“I canna think what else tae do, Princess, tis right there. I will go get m’sword and I will return, and if ye look, ye will be able tae see me most of the time.”
“I can’t see anything.” A tear rolled down my face. “Don’t leave me here, please. I’ll come with you.”
“Nae, ye canna see in the dark, twill be unsafe. If I go fast, I can get my sword and return before anyone figures out that we are missin’. I will return in just a moment. I need ye tae wait for me, be verra quiet, daena make a sound.”
“How will you find me?”
“I ken where ye are. I will find ye, I promise. I will go right there and come right back — ye wait right here, daena move.” He turned to look back then said, “Promise ye winna move or speak, promise?”
I nodded.
Somehow he saw me. “Good, I will be right back.”

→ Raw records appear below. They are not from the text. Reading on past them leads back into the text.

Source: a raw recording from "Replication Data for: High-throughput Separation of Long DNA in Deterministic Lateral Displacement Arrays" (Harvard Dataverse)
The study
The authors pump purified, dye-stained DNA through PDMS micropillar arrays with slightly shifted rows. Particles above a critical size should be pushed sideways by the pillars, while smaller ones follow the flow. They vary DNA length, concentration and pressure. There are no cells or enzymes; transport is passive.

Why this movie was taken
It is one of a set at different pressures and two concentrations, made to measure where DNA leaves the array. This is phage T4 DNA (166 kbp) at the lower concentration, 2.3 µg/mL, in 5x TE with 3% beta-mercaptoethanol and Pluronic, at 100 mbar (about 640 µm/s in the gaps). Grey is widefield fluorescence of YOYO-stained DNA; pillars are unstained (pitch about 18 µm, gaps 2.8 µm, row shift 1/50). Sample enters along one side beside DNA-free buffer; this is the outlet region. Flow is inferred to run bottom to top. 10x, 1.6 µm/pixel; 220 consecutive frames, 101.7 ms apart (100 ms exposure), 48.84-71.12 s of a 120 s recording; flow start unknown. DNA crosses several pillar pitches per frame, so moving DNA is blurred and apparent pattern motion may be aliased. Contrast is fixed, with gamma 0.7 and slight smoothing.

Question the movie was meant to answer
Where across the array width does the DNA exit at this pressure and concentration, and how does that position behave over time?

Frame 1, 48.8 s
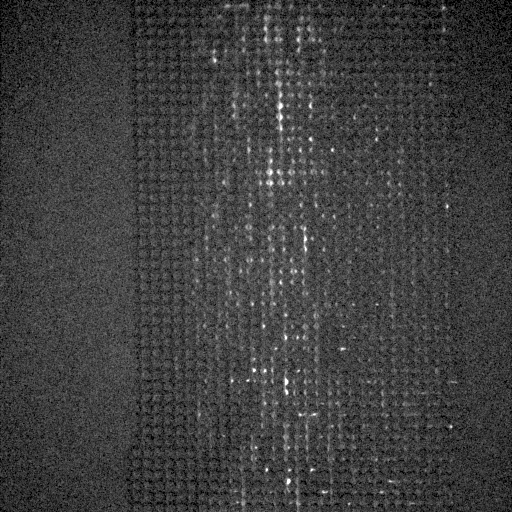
Stained T4 DNA molecules are leaving the pillar array in a broad, uneven band. Each molecule should be a flexible coil: at 166 kbp, a relaxed coil is roughly 3 µm across, about as wide as a gap, and its stretched contour exceeds 50 µm. The standard rigid-sphere estimate for this geometry puts the critical size near 0.6 µm, so intact coils should be bumped sideways by one fiftieth of a pitch per row. Coils are not rigid, though. At about 640 µm/s, shear in the gaps probably deforms them faster than they relax, which may weaken or alter displacement. At 2.3 µg/mL the solution is probably below coil overlap, so molecules should act mostly independently.

The array is already carrying DNA. Signal is densest in the central channels, weaker toward one wall, and nearly absent beside the opposite wall, where unstained pillars stand out dark. Flow-aligned streaks fit fast molecules smeared over one exposure. Brighter clusters spanning several neighbouring gaps suggest locally uneven DNA density, while compact spots and short transverse streaks could be DNA held on pillars. One frame cannot separate stuck from moving DNA, or show whether the exit position is steady, so the following frames must test both.

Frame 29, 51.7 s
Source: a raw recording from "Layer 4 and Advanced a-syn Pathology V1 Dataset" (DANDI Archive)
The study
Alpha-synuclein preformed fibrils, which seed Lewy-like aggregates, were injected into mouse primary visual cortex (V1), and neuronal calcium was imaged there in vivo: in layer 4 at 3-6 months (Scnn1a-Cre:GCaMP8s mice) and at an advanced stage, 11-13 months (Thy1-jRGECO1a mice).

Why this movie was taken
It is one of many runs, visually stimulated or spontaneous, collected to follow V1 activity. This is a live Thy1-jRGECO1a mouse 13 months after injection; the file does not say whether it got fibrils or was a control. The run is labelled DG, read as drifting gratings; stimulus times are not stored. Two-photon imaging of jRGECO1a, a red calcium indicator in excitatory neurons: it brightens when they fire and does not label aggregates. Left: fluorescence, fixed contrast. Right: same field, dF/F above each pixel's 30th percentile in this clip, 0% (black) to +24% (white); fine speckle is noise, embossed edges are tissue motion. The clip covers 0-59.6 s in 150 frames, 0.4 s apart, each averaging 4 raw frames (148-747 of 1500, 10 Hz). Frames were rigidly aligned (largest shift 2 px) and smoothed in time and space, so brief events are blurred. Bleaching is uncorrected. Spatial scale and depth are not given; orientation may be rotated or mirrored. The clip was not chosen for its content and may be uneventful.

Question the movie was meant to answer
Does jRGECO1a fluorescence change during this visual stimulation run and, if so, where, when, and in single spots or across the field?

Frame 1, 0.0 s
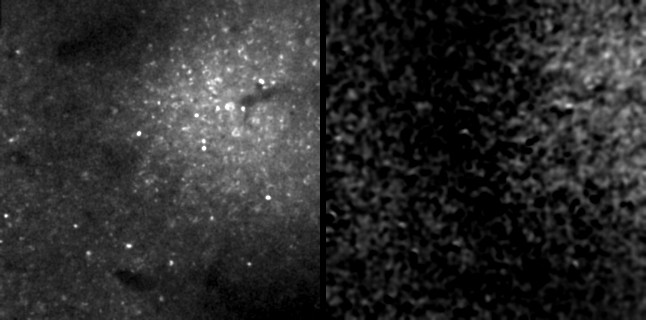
This is the primary visual cortex of a living mouse, where excitatory neurons carry jRGECO1a in their cell bodies and in the neuropil, the mesh of dendrites and axons between them. Spikes open voltage-gated calcium channels, and calcium binding brightens the indicator within tens of milliseconds, with a slower decay. In healthy V1, gratings drive orientation-tuned cells sparsely, while neuropil reports summed local activity. The run asks whether that responsiveness is visible 13 months after injection; aggregates are unlabelled and the treatment is unknown.

At the start, the tissue shows a brighter neuropil patch around a dark, branching shadow, probably a blood vessel, which excludes indicator. Few cell bodies stand out clearly. The scattered compact bright spots could be small processes, indicator trapped in lysosomes (known for jRGECO1a) or age-related lipofuscin, so brightness alone does not mark them as active.

The neuropil around and beyond the vessel already sits modestly above its own baseline, as a diffuse cloud rather than separate cells, while most other tissue is near baseline. This could be shared local activity, but a slight focus shift or early bleaching could mimic it. The paired bright and dark edges beside the vessel suggest tissue movement, not firing.

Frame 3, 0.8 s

He stood and was gone, slipping away through the night.
I was alone.
It was like sensory overload. My internal processes were loud, echoing, but I couldn’t see at all, nothing — like being in a vacuum, a darkness so encompassing it made me want to scream, sitting alone cross-legged in a forest.
In the dark.
In Scotland.
In a totally different century.
There was a shift beside me, a movement.
I burst into tears.
There was a rustle in the leaves.
I cowered and then whispered, “Who is it?”
Dude climbed into my lap.
I sobbed, folding over so my forehead was on the back of Dude’s head, terribly frightened. I stroked Dude, tears rolling down my cheeks.
He didn’t curl up and get comfortable, he sat like a sentry, on my criss-crossed ankles, facing in the direction Torin had gone. I hoped that meant Dude could see. I hoped Dude would let me know if he saw something go wrong.
What if something happened to Torin?
If he died, I’d die too. I was probably already dead, just acting out the motions of escape. There was no way we were going to survive this. Torin had promised to protect me and minutes later, here I was — alone in the woods.
Then it came: faint, far off — yelling.
My heart dropped like a stone.
Oh God. He’d been seen.
I crouched lower, peering into the darkness.
Should I stay? Run? Go to him?
Every choice seemed like the wrong one, so I froze.
Then I heard steel — the sound of metal clashing against metal, ringing sharp and terrible. I’d heard it once before on my own lawn, but this was worse: a melee through the trees, that I couldn’t see, and Torin, the only person I knew in this world, was in the middle of it.
Men were shouting. Boots thudding. The wet, grunting sounds of bodies colliding. My protector was fighting for both our lives.